Both are also keenly leveraged to emerging markets, with more than 40% of their sales coming from these areas. That creates some intriguing growth potential for Nestle - it is a brand leader and a share gainer, its addressed categories are growing faster than the norm, and it has high levels of exposure to markets that are seeing greater population and per-capita income growth.

There is a down side to Nestle's growth potential, and that is margins. It takes a substantial amount of infrastructure to support a global food business, and Nestle often has to invest in production and distribution assets well ahead of its ability to fully leverage terms of revenue and volume.

Can Coffee Continue to Carry the Load?
Nestle has over 20 brands worth more than $1 billion in annual sales, but the company's coffee business carries above-average weight. Not only is coffee where Nestle holds its greatest global share (about 27%, more than double Mondelez, and well ahead of DE Master Blenders, Smucker (NYSE:SJM) and Green Mountain (Nasdaq:GMCR)), but it is also disproportionately profitable for Nestle.

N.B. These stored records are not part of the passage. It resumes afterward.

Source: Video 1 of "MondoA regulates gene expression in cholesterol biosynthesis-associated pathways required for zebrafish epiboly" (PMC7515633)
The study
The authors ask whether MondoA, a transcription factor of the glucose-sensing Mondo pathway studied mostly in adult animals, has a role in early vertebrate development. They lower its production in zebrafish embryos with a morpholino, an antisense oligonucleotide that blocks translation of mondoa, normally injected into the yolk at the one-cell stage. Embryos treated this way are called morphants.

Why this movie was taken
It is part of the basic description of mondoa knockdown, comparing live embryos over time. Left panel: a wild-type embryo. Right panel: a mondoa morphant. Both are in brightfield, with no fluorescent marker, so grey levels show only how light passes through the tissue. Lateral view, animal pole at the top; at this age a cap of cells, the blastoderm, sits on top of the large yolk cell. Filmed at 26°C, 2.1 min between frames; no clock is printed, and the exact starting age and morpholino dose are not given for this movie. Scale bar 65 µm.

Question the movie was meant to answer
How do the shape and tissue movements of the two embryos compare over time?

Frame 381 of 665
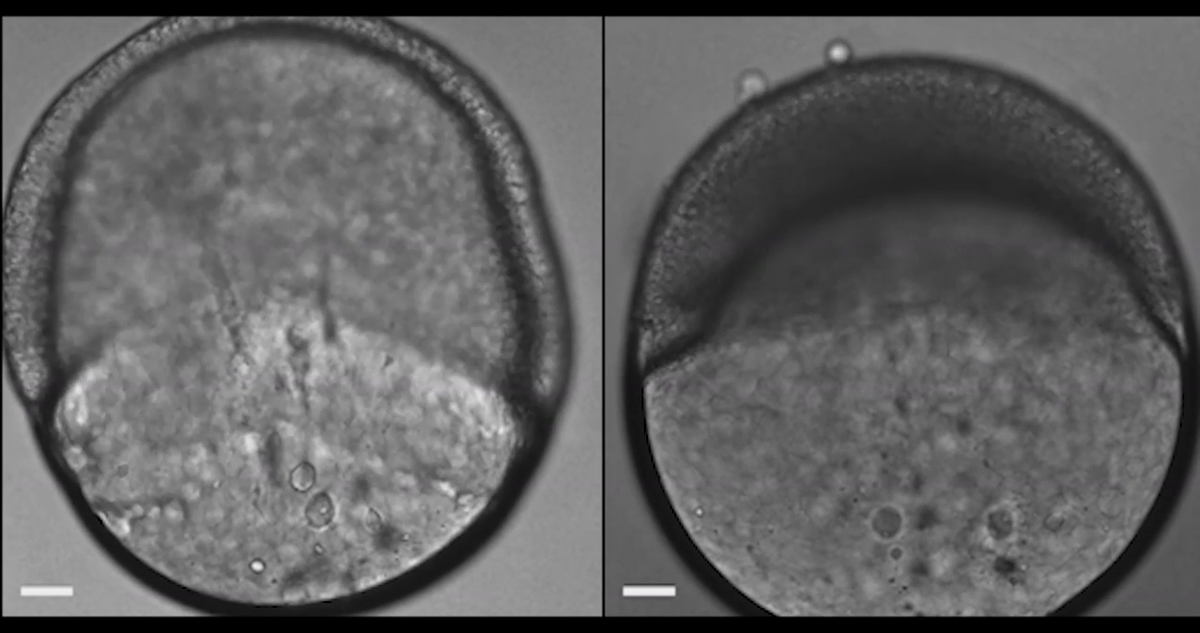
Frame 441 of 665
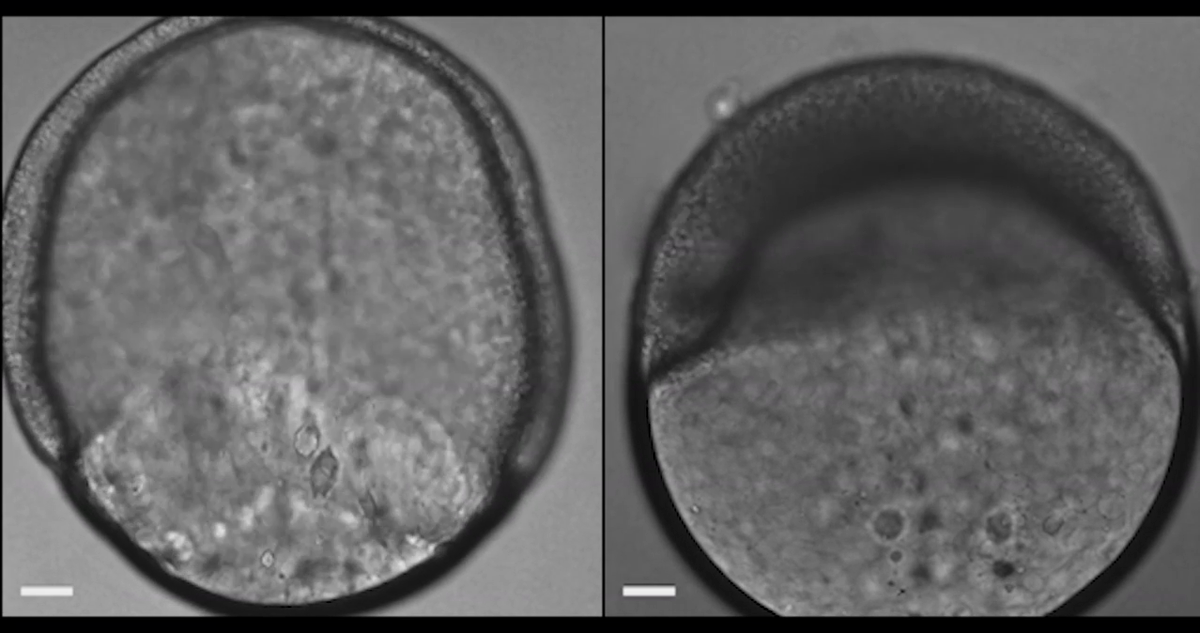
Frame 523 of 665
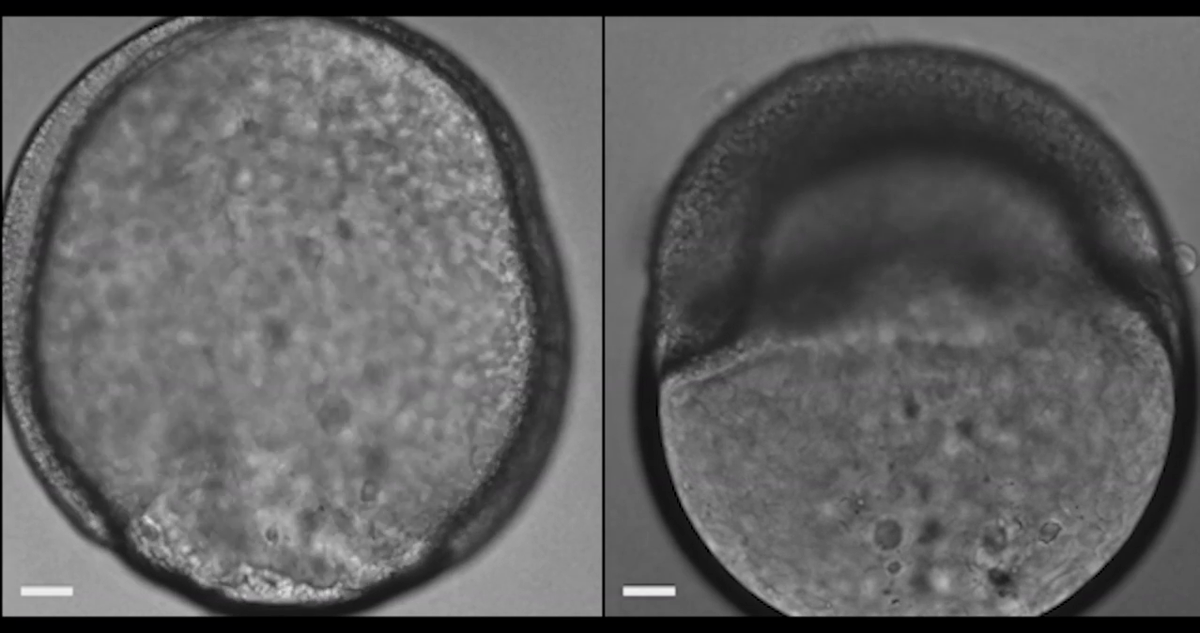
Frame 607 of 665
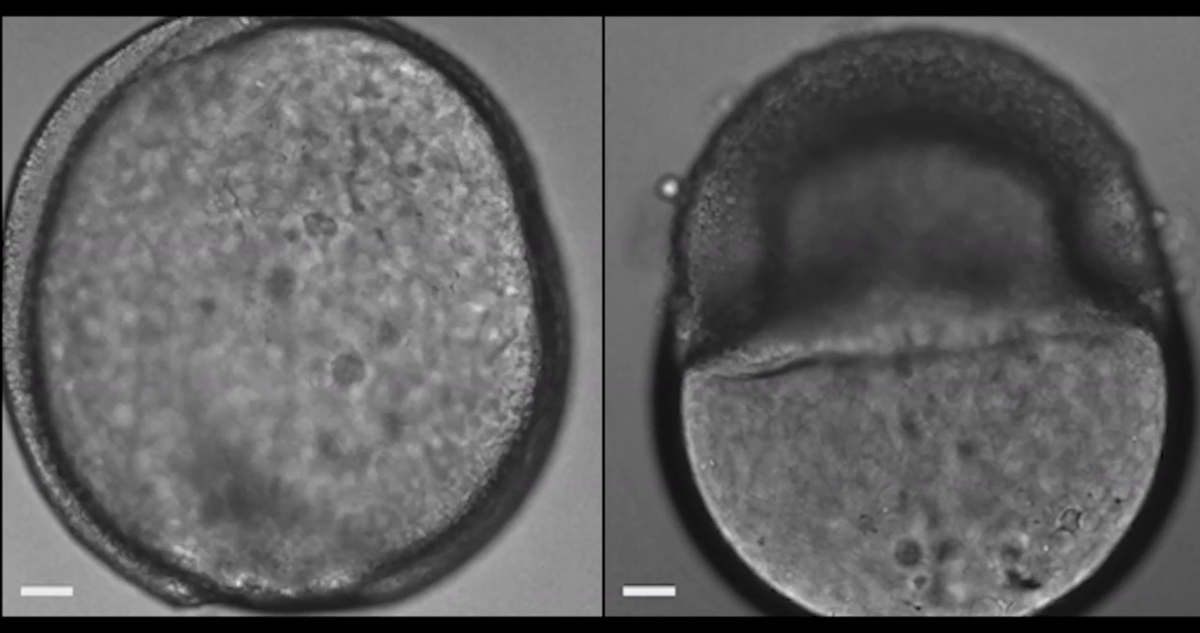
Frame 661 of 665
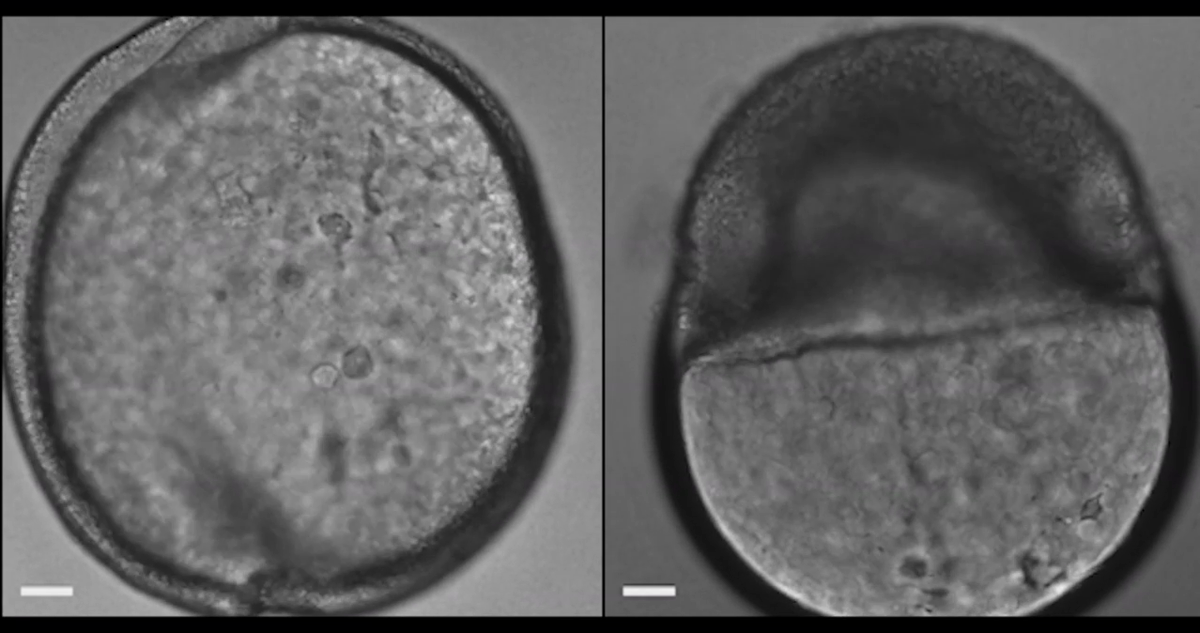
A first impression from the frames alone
The stalled morphant rim constricts into a crease without moving vegetally. Seen: the morphant hardly spreads. Late on, its rim narrows by roughly 40-45 µm, partly in an abrupt step, and a crease crosses the near side while the animal part rises and the vegetal yolk stays outside the tissue. In the same period the wild type encloses its yolk. Known: in normal epiboly the actomyosin band in the yolk syncytial layer shortens productively only past the equator, and early contraction after nrz knockdown squeezes the embryo. Inference: contractility may persist or start on a developmental clock while deep-cell spreading fails, so MondoA loss would not simply slow everything. Actomyosin is not visible here.

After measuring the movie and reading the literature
Stalled morphant narrows after two brief rim twitches
In one filmed fish embryo lacking the glucose-sensing factor MondoA, the tissue stops spreading over the yolk, its rim jerks inward twice and relaxes, and hours later the whole egg narrows and creases; the cause was not tested and similar squeezed shapes are known from other embryos with a faulty yolk cell.

In zebrafish epiboly the cell cap spreads over the yolk, pulled by the yolk cell at its margin. The one morphant in Video 1 barely spreads. Does its rim nevertheless constrict?

What is missing comes first. Brightfield cannot show myosin, calcium, tension or 3D shape, and the only other whole-embryo morphant filmed (video 2, 0 of 1) shows neither twitch nor step. That negative is weak, because only nuclei are labelled and no positive control was run there. Mechanism is therefore untested.

The film holds about 178 real images, roughly 6.2 h. The morphant does narrow: yolk width just below the rim falls from 683 um at frame 523 to 645 at 597 and recovers to 652. That is 31-38 um, less than the reader's 40-45. It is not a rim event. Yolk well below the rim loses as much (33 um), the fitted yolk circle shrinks as a whole, and the abrupt step at 579-597 moves the left side inward at all heights while the right stays put. The slow early loss also occurs in the wild type. The wild-type panel is steady at the step, so it is no splice. The crease and rising apex are real, though texture motion suggests that tilt helps to straighten the crease.

The better hint of contractility lies earlier and was missed. At frames 291-297 and again at 337 the rim jerks inward, by about 20 and 9 um in width, and largely relaxes within about two intervals. A reversal score picks out exactly these two events in the morphant (z 18-20). None was found in the paired wild type, where an injected twitch was detectable, with falling sensitivity late. The first is strongest at the left rim and fades vegetally. Active marginal contraction, and any link to the later narrowing, are inferences.

The paper describes Video 1 as delayed epiboly and explains it by unstable yolk microtubules. Its Figure 2 stills already show pinched morphants. It reports surface cells and yolk nuclei ahead of the deep cells, so the stalled rim is probably the deep-cell edge (inference).

The shape is known. rab5ab yolk morphants arrest, elongate and constrict ahead of the surface layer, but with reduced contractility, which argues against reading squeeze as strong contraction. betty boop mutants shimmy, constrict and burst; nrz loss squeezes the embryo. What is left as new is this shape with two recovering twitches in one mondoa morphant. I give persistent marginal contraction about 50%, tilt 25%, a failing embryo 20%. Calcium and myosin imaging at 10 s intervals in several morphants and mismatch siblings would decide.

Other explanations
1. Tilt, rotation or passive one-sided shift, about 25% as main cause and likely a contributor. FOR: in 523-579 near-face yolk texture moves down 8-14 px at the centre while edges move up 1-7 px; the 579-597 step is one-sided and at all heights. Tilt would straighten the near rim into a line. AGAINST: tilt of a near-spherical yolk should not shrink its fitted radius by 6% and does not explain transient indentation. Not excluded, since there is no 3D view.
2. Failing or dying embryo, with yolk collapse, about 20%. FOR: the video 7 morphant is dark with scattered nuclei by 12.9 hpf; high-dose rab5ab morphants burst after arrest. AGAINST: no visible leak up to frame 661.
3. Morpholino toxicity or mounting pressure, about 5%. Mismatch, p53 and mRNA-rescue controls exist for the epiboly delay, not for narrowing or twitches; the brightfield control here is an uninjected-type wild type, not a mismatch embryo.
4. Splice or display artefact: excluded for the step and unlikely for the twitches, which span successive images and are local.

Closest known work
NEAREST, PMC8585776 (opened by passages), rab5ab yolk morphants. SAME: dose-dependent arrest, loss of round shape with animal-ward elongation, constriction at the yolk surface ahead of the EVL margin, high-dose bursting. DIFFERS: endocytosis gene with reduced measured yolk contractility; marginal endocytosis looks normal in mondoa morphants.
PMC2652113 (opened), betty boop/MAPKAPK2. SAME: periodic abnormal shimmying of the blastoderm, then constriction at the equator; excess calcium. DIFFERS: yolk bursts at 50% epiboly; here twitches relax and narrowing takes hours.
PMC4632309 (opened), review: nrz loss causes premature ring contraction that squeezes the embryo; calcium waves run round the normal margin.
Seen in search only, not opened: PMC12912265 (Camsap2a), PMC3008747 (cofilin 1).
LEFT AS NEW: only the occurrence in a mondoa morphant, and that two twitches recovered without bursting, in one embryo.

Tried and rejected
Frame numbers as time: frames are duplicates. Outer-edge detection in a check failed on the left (panel divider) and was redone; circle fits are poorer in the twitch images (residual 1.3 and 1.0 px), so row widths were used there. Block matching is unreliable in the dark blastoderm. Wild-type single-image width spikes are not reversals. Absence of twitches in the wild type is only partly tested: injected twitches gave ratio 1.64, 1.39, 1.23, 1.06 at images 40, 79, 100, 130 (wild-type median 0.63, maximum 0.70), using an injected size near the measured one. No such positive control was run on video 2, so its negative is weak. Video 5 reversal test invalid, half its frames duplicate.

The question is whether the company can keep this up. Nestle has done well with its Nespresso machine, but rivals like Starbucks (Nasdaq:SBUX) would certainly like a piece of that premium market. At the same time, the company has been relatively less aggressive in trying to build its share in the U.S., which may be a mistake, given the sheer size of the market.

SEE: Most Affordable Cups Of Coffee

The Bottom Line
Nestle is a pretty solid candidate to be a "hold forever" sort of stock. Unfortunately, this doesn't look like the greatest time to buy, given the stock's valuation. Even if Nestle can outgrow most of the packaged food sector, 6% annual compound free cash flow growth only supports a price target in the low-to-mid $60s. Given relatively modest near-term prospects for margin expansion, I'd wait in the hopes of getting Nestle cheaper at a later date.

At the time of writing, Stephen D. Simpson did not own any shares in any company mentioned in this article.